Additionally, Humata was able to summarize the reviews effectively without losing their essence and, more importantly, provided recommendations according to the request on how the owner should respond to these reviews. As you can observe, the advice given is quite general, but nevertheless, it confirms that besides external data and the user’s document, Humata has an extensive amount of its own data which it can provide to users.
Technical aspects
Since Humata is a cloud-based service, its key technical characteristics are convenience and security. Our tests have shown that Humata has a minimal interface, making it easy to use. Additionally, although it positions itself as a service for PDF documents, it is also compatible with Microsoft Word and PowerPoint files.
It’s also worth noting that our tests have shown that it works best with documents that have clear text formatting. If your PDF file, for example, is an unformatted scanned document, you’ll need to use the OCR function, which is only available in the Team plan. OCR may also be required if Humata detects a large number of diagrams or schematics in your document. However, you can always use third-party OCR solutions to make your documents compatible with Humata. Feel free to ask for assistance in the comments if you need help with this.
As for security, when you send your files, they are encrypted using TLS 1.3 protocol, while saved files are protected with SHA 256-bit encryption algorithm. Additionally, the service is currently undergoing various industry security certifications, including SOC 2 audit – one of the most stringent international cybersecurity standards. In brief, this audit examines all company processes in terms of their impact on the security, availability, integrity, confidentiality, and privacy of user data.
But even with all the certifications and audits, consult with your IT department before uploading confidential data to Humata if you are a business client. If you are a private user, then avoid downloading critical information, as passwords, financial data and ID.
Price
The basis of Humata’s pricing grid is the quota for the number of pages you can scan. In our tests, we used the free plan, which allows scanning of 60 pages per month. The cheapest paid plan is available for students only and costs $2 per month for a quota of 200 pages with the ability to scan above the limit at a price of 2 cents per page.

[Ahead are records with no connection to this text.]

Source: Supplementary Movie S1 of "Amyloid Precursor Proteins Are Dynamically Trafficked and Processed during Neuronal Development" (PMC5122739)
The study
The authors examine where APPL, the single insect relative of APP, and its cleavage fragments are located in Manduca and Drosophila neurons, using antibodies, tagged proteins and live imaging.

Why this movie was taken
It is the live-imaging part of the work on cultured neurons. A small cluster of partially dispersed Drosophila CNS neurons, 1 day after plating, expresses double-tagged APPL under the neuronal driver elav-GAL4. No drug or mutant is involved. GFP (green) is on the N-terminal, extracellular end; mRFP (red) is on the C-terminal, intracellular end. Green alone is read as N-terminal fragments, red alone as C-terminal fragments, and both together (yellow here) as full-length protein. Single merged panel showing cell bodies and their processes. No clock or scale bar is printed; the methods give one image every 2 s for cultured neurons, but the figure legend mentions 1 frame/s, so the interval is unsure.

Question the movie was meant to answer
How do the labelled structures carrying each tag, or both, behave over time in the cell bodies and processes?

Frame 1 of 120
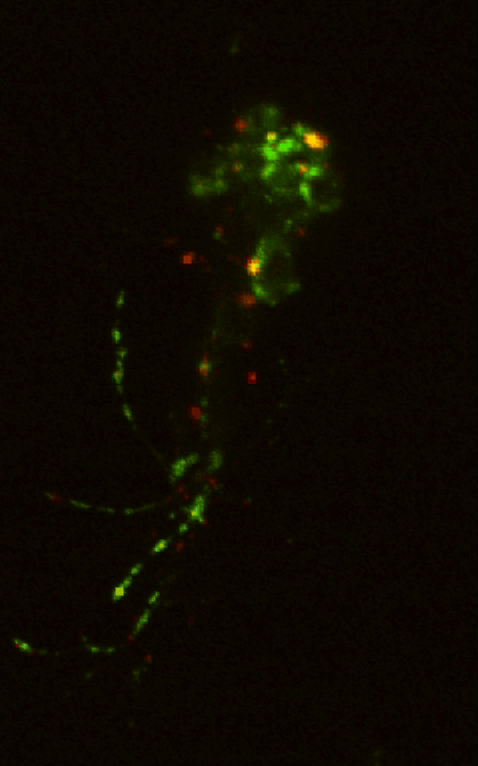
These Drosophila CNS neurons, a day in culture, make APPL, a single-pass membrane protein, and have already sorted its two ends largely into separate compartments. APP-family proteins are known to be made in the ER, mature through the Golgi, and ride vesicles moved along microtubules by kinesin and dynein. Secretases cut them, freeing the ectodomain and leaving a C-terminal stub for further cleavage or degradation. Here GFP follows the N-terminal end and mRFP the C-terminal end, so the movie asks whether full-length protein and fragments travel together or apart.

In the clustered cell bodies, N-terminal GFP fills patches and rims a dark, probably nuclear, space in the lower cell, as expected for ER and Golgi. A few bright spots there carry both tags, consistent with intact APPL, though fragments sharing an organelle would look the same. Fine neurites fan out below the cells, beaded mostly with GFP, so N-terminal fragments probably already populate these processes. mRFP-only puncta are fewer, scattered beside the somata and along the neurite tract; they may hold C-terminal fragments, but acidic endolysosomes can also quench GFP and leave mRFP visible. One frame cannot show which structures are moving.

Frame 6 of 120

The basic plan costs $10 for a quota of 500 pages, and in addition to the advantages of the previous plans, it allows you to add three people to the account and access the GPT 4.0 language model. Therefore, although not directly stated in the cheaper plans, it is likely that the GPT 3.5 model is used.

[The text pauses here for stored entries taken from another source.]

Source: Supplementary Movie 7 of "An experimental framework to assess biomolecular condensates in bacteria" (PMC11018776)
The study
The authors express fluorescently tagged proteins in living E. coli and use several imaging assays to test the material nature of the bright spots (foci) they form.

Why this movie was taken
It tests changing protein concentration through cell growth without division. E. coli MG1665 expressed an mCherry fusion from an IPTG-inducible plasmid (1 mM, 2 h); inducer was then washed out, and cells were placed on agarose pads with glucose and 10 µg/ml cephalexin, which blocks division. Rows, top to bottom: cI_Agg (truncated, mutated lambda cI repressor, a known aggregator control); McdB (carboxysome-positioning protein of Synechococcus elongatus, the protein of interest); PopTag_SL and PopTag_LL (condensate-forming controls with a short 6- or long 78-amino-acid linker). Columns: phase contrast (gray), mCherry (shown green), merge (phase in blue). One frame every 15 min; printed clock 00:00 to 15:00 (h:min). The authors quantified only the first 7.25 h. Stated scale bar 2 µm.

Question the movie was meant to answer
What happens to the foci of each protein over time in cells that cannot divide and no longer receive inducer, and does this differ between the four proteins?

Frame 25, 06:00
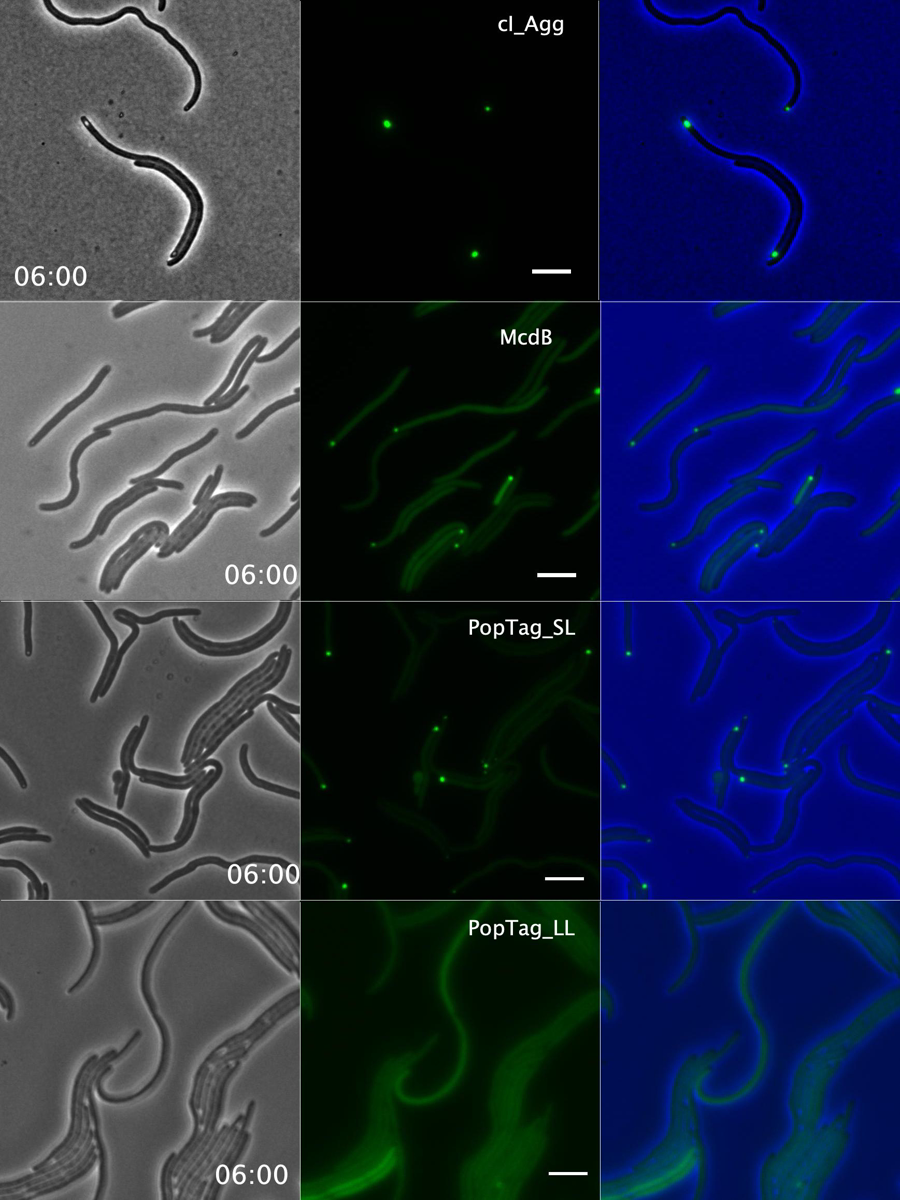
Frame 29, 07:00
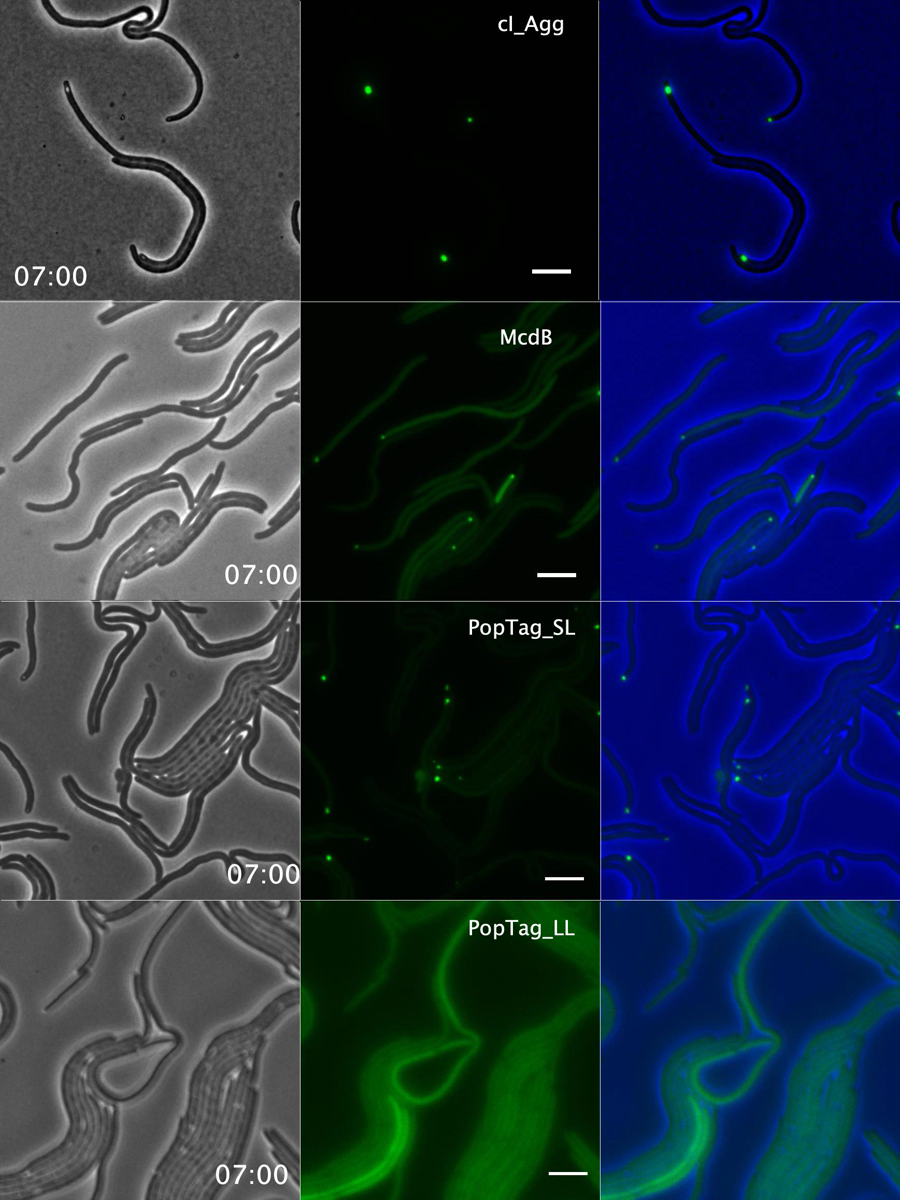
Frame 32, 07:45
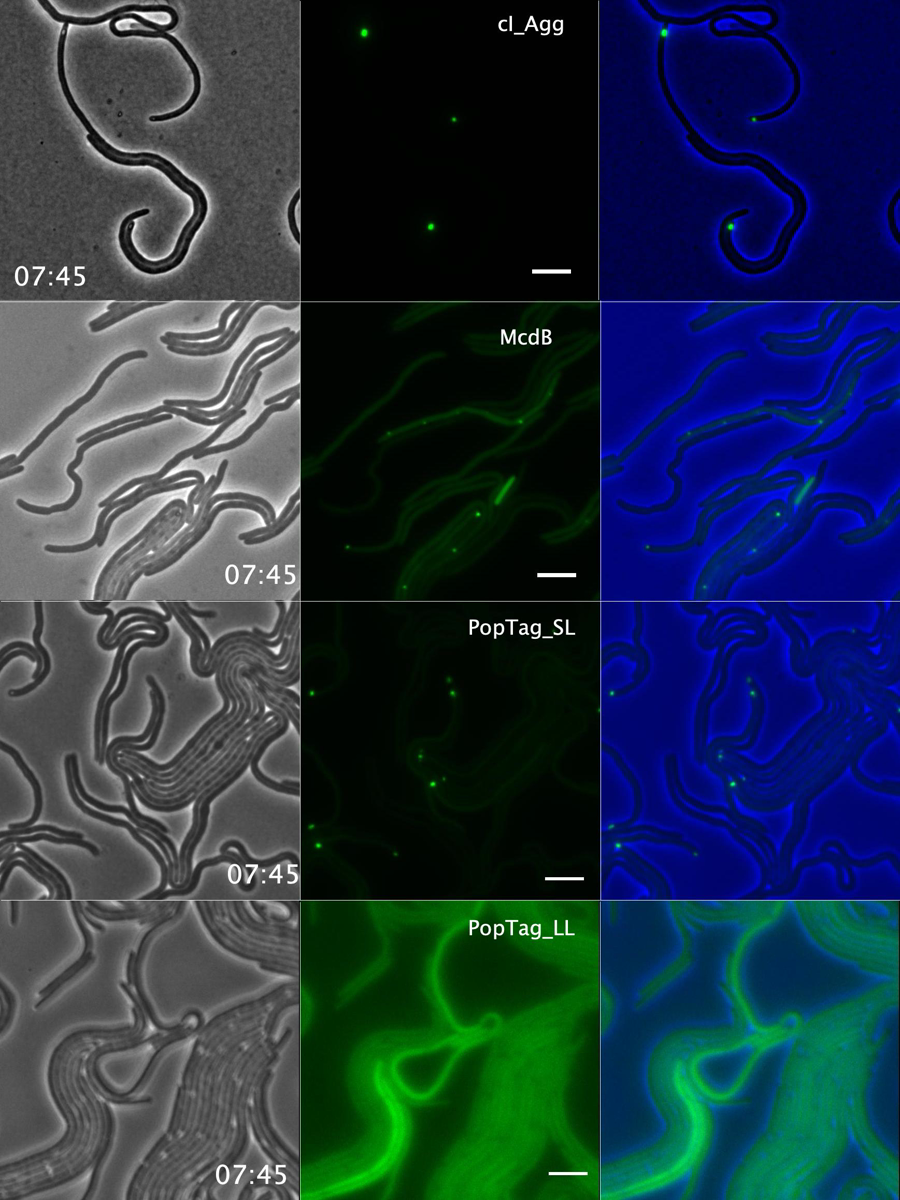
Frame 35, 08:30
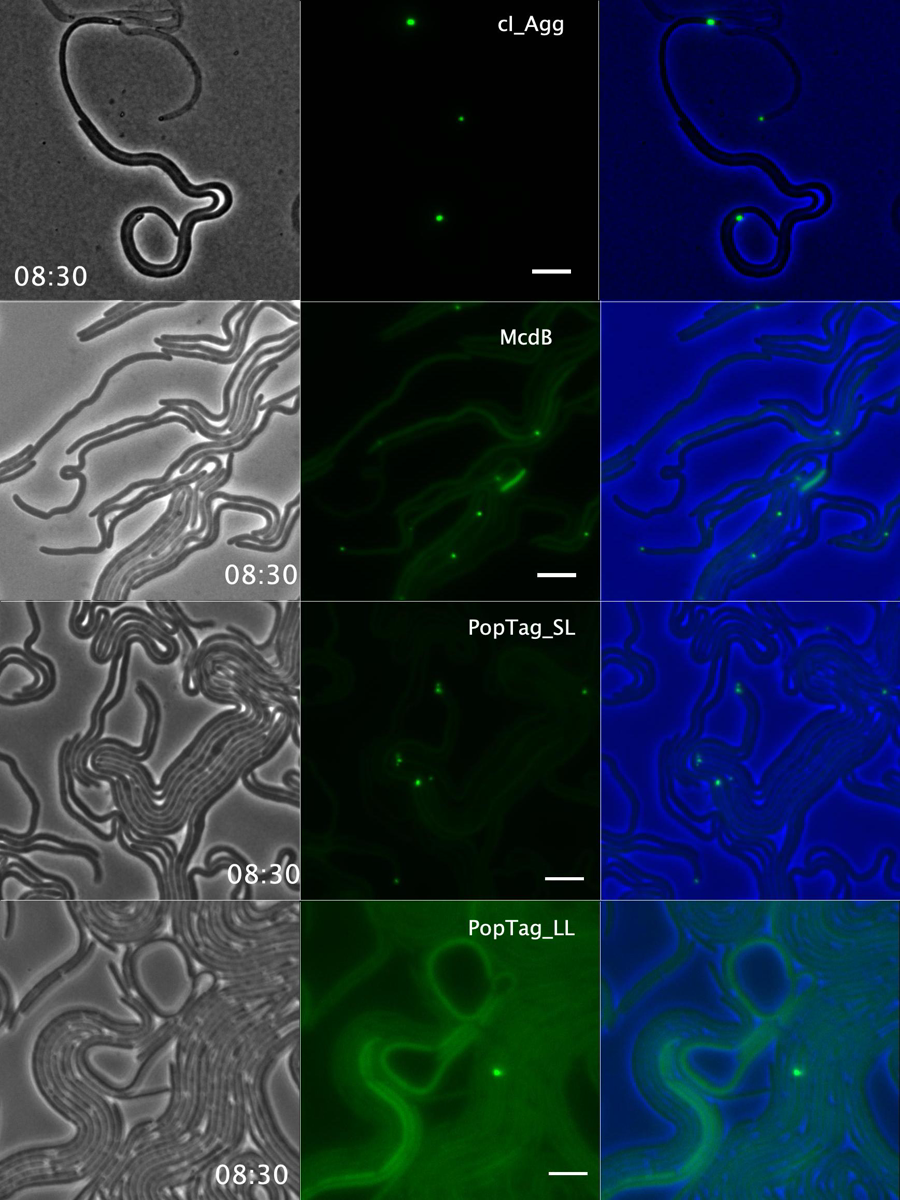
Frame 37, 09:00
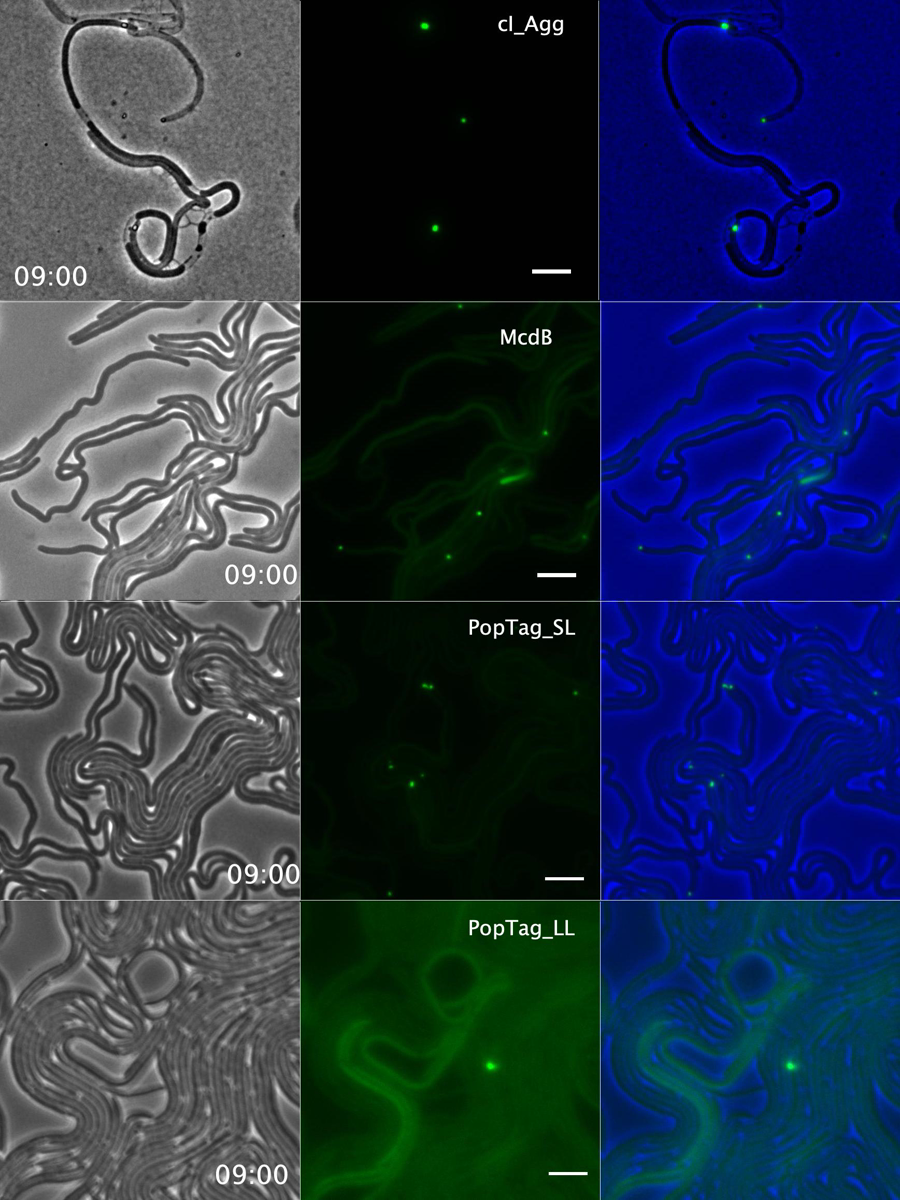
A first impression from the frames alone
A McdB focus drains into the cytoplasm of a cell that barely grows. Seen: while neighbours elongate several-fold, this cell hardly lengthens, keeps a bright cytoplasm, loses its distinct polar focus between about 06:00 and 07:30, and its cytoplasm becomes slightly brighter. Inference: protein moved from the dense to the dilute phase without dilution, so saturation concentration may have risen with cell state (pH, ATP, ionic strength or loss of crowding in a dormant or injured cell). This is a natural control that separates solubility from dilution.

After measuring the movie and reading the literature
Protein spot dissolves in a non-growing bacterium
In one E. coli cell that had almost stopped growing, a bright spot of the protein McdB lasted more than five hours and then, over about two hours, spread into the rest of the cell without the cell getting longer or losing much of its total signal.

This is one event in one cell, and its cause is untested: the movie cannot show whether the red signal is still full-length McdB, and has no reporter of pH, ATP, ions or viability. I made no census of non-growing cells, and none that matched was found in four other movies.

What is seen is sound. The cell lies beside a growing sister. It gains about 10% in length in the first two hours and then stays at 33-34 pixels while neighbours elongate several-fold. Its polar focus persists until 05:30, declines from 05:45 and is gone by about 07:15, so the first reader was right apart from a slightly early start.

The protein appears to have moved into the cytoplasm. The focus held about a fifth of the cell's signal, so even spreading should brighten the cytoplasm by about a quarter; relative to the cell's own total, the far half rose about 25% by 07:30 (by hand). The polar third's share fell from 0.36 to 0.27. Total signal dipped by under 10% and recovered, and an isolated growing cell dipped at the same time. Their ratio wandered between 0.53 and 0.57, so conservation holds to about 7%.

Finally, the premium plan with a quota of 5000 pages, reduced to 1 cent per scan above the limit, and the ability to add up to 10 team members with different levels of access will cost $100 per month per user. It may seem a bit overpriced, but for large companies, this would be an acceptable price for the ability to create an interactive library of work files with built-in OCR feature.
Conclusion
Humata is a product that appears simple on the surface but is quite complex internally. It is compatible with key document formats and can recognize text from images if needed. The AI navigates the document structure, understands the context used in a current situation, and is capable of learning to tailor responses to specific user queries.

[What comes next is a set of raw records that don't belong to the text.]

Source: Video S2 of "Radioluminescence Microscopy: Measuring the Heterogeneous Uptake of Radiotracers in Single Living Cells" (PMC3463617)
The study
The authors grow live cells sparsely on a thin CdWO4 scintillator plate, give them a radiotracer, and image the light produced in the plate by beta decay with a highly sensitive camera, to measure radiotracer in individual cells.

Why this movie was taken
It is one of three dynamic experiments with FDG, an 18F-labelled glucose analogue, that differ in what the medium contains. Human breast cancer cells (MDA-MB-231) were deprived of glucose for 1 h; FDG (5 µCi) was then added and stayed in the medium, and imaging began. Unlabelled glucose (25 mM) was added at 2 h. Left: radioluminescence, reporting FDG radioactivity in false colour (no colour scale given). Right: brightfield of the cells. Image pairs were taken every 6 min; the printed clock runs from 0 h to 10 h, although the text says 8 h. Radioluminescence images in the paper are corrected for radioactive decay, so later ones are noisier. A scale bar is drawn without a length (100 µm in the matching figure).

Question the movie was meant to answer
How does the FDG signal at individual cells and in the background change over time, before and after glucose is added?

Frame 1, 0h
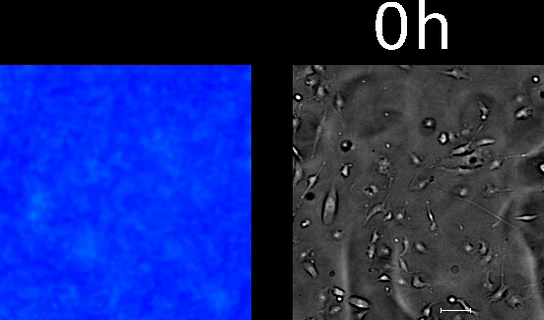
These MDA-MB-231 breast cancer cells are at the very start of FDG uptake, and only the earliest accumulators barely exceed their surroundings. FDG enters cells as glucose does, through facilitative transporters (mainly GLUT1 in this line), and hexokinase phosphorylates it. FDG-6-phosphate cannot continue through glycolysis or recross the membrane, and most cancer cells dephosphorylate it only slowly, so it builds up inside. An hour without glucose has removed the natural competitor for both transporter and hexokinase, and has probably left the cells primed for uptake. Glucose at 2 h will test this: competition should slow further trapping, while tracer already phosphorylated should largely stay, unless dephosphorylation lets it leak out.

For now the radioluminescence is low and nearly even, with a slight excess at the large oval cell on the left and at a lower-left group; FDG in the medium, whose positrons also reach the scintillator, probably supplies much of the rest. In brightfield the cells are sparse and mostly attached, many spindle-shaped with long, thin processes typical of this mesenchymal-like line. Others are compact and bright-edged, and a few look granular and may be stressed or dying, so uptake may differ from cell to cell.

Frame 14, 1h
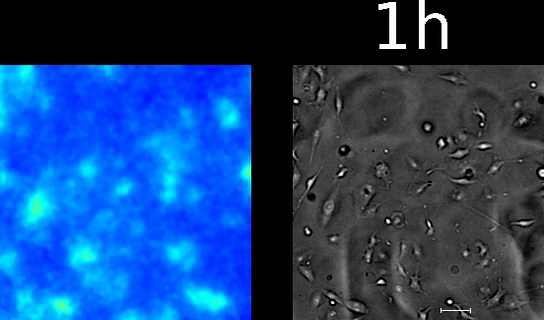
The cells are now trapping FDG faster than they lose it. Foci emerge early in the interval at the same places that later dominate, then climb steadily with no general plateau. Signal in cell-free areas rises too, but only by about a fifth of the gain at the foci, and positrons reaching there from nearby cells could supply some of it. Equilibration of free tracer across the membrane alone would probably level off sooner and give little contrast with the medium, so continued GLUT transport and hexokinase phosphorylation, unopposed by glucose, is the likeliest cause.

Uptake is uneven. The large oval cell on the left and several groups near the lower edge lead, whereas the compact dark-rimmed cell above the central cluster and the spindle cell near the top edge show little signal. Transporter number, hexokinase activity, cell size and viability could all contribute; in clusters, positron range blurs neighbours together, so their signal is shared. The granular cell left of the central cluster overlies a modest focus, so its appearance alone does not mark it as metabolically inactive.

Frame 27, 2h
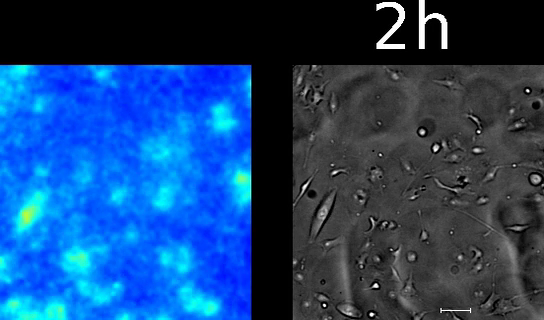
Trapping of FDG continues at the strongest cells until about the time glucose is added, then net accumulation stops and most cells begin to lose tracer. Foci at the left oval cell, the right edge and the lower groups climb to about 2 h. The central cluster, the granular cell beside it and a small lower-right pair had already levelled off some 20 to 30 minutes earlier, so their uptake was nearing balance with loss before any glucose arrived. Glucose at 25 mM, vastly more abundant than tracer FDG, should outcompete it for GLUT and hexokinase almost at once. Competition alone would flatten the curve, so the decline suggests efflux of unphosphorylated FDG through GLUT, perhaps fed by dephosphorylation of FDG-6-phosphate. Signal in cell-free areas also slips a little, but the fading is greatest at cells.

The loss is uneven. The lower-right group drops by nearly half, whereas the left cell and the right-edge cell lose less than a fifth. The left cell meanwhile lengthens from an oval into a sharp-edged spindle, and its focus elongates with it, so the signal really follows that cell. The common displacement of all cells and a one-image, field-wide brightening just after 2 h are probably handling during the addition, not migration or uptake.

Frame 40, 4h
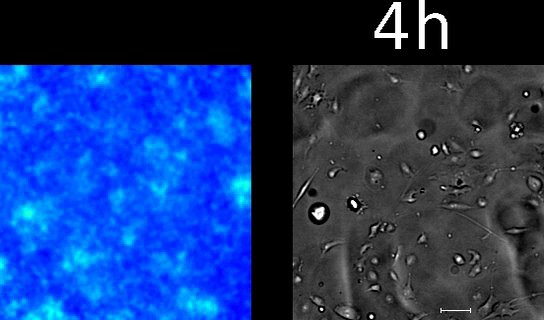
Most cells now lose FDG faster than they trap it, and on average the contrast of the foci falls to about half its peak, with no rebound. With glucose probably still blocking re-uptake and rephosphorylation, gradual loss over nearly 2 h suggests slow dephosphorylation of FDG-6-phosphate followed by exit through GLUT. In mouse breast cancer cells, FDG washes out with or without glucose, and more slowly when the transporter that takes glucose-6-phosphate into the endoplasmic reticulum is silenced (PMC11245458). The cells at the right edge and in the lower groups keep foci, so the loss is partial and uneven.

The left cell behaves differently. It rounds up within one image interval before 3 h, its focus drops to about half over the next half hour, and the remaining signal then holds. Rounding lifts much of the cell off the scintillator, which could account for part of that drop. Mitotic rounding is plausible, but no division is visible and death remains possible.

Two other cells round up later in the interval and bleb, as in apoptosis: one beside the left cell, with little signal, and one at the upper right, whose focus holds past 3 h and then fades as it rounds. Membrane leakage or failing metabolism could add to that cell's loss, but death cannot explain fading in cells that remain attached.

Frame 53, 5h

Negative moments can be highlighted only by the obsolescence of links to external data sources and the possibility to trap the system in a logical loop when asking a question. However, in the case of Humata, this is not a problem, as the main purpose of this service is document analysis and processing, which it excels at in tests.
The target audience of the service is people working with large textual sources (such as lawyers, doctors or engineers), but thanks to its flexible pricing policy, Humata is perfectly suited for everyday or educational use.